[Dataset items]
######

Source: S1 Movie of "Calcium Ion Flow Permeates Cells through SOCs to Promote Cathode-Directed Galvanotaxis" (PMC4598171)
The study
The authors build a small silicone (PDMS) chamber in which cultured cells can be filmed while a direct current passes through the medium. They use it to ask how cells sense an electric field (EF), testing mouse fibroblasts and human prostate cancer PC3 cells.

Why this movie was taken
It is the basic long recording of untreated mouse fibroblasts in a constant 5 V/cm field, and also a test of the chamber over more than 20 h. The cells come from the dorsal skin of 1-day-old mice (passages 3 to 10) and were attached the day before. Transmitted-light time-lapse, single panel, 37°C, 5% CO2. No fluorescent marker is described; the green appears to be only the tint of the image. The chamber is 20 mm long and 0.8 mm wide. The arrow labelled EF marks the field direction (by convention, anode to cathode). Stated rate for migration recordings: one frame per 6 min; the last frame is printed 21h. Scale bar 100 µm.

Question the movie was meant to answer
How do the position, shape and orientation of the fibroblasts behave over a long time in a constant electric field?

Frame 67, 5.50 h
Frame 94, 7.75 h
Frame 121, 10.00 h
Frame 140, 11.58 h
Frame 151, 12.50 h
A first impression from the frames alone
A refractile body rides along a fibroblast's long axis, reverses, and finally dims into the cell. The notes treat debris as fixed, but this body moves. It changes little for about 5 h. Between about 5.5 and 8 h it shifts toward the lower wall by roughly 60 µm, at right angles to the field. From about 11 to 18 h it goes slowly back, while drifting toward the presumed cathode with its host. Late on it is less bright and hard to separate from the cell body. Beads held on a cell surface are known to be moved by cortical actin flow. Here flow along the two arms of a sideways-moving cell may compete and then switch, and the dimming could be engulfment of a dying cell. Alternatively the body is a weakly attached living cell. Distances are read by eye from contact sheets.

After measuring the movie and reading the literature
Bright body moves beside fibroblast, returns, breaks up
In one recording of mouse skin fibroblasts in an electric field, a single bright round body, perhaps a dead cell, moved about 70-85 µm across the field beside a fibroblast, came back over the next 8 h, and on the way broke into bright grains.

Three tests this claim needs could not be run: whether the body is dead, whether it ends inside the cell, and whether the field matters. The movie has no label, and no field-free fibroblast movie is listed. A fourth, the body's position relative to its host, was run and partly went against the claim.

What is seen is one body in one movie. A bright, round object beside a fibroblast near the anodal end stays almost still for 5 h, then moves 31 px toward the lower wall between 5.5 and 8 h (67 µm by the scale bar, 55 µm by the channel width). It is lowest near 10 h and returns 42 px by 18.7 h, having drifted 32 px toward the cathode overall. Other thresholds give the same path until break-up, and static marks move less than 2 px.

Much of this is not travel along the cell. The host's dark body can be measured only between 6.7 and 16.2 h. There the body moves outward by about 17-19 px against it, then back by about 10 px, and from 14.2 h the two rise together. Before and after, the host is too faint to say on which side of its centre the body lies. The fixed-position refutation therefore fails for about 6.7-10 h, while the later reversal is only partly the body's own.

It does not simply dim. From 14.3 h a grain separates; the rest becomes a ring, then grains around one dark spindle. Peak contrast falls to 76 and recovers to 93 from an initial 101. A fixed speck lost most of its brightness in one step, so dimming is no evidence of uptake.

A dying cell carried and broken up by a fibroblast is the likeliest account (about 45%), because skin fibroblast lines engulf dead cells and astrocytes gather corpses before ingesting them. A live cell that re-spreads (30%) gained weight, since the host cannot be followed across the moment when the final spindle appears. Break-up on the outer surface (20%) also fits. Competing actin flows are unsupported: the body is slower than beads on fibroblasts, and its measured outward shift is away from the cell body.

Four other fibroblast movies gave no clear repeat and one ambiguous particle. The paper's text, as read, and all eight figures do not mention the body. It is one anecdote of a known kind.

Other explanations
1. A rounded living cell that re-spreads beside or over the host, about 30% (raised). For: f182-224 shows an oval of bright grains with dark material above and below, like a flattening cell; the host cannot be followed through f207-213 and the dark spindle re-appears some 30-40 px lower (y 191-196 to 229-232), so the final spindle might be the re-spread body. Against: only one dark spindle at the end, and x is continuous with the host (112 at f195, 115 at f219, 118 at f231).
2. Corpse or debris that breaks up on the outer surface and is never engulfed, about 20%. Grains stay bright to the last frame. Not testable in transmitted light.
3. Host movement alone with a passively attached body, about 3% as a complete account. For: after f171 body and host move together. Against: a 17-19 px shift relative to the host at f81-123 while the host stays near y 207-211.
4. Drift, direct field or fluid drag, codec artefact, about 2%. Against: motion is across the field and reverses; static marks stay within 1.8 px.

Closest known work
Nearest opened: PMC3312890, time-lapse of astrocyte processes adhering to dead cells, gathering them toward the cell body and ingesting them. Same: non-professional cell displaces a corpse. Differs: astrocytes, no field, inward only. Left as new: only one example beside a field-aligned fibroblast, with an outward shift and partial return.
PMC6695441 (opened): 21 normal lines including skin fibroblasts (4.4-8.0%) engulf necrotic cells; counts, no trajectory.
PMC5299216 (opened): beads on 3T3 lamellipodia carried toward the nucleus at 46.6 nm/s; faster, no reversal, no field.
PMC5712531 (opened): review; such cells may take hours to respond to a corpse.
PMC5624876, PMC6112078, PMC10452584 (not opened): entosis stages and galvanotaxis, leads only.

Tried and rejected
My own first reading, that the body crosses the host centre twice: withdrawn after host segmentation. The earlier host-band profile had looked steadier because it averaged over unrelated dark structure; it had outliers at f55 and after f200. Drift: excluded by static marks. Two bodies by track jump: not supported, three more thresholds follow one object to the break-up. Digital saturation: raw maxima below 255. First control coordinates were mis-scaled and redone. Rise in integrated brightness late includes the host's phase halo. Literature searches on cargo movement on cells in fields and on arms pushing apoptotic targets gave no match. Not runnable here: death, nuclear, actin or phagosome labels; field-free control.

######

§ **Your task**: Lines from the top of the data above through the line with "Why this movie was taken", both ends included: copy them exactly, nothing more.

§ **Solution below**:
Source: S1 Movie of "Calcium Ion Flow Permeates Cells through SOCs to Promote Cathode-Directed Galvanotaxis" (PMC4598171)
The study
The authors build a small silicone (PDMS) chamber in which cultured cells can be filmed while a direct current passes through the medium. They use it to ask how cells sense an electric field (EF), testing mouse fibroblasts and human prostate cancer PC3 cells.

Why this movie was taken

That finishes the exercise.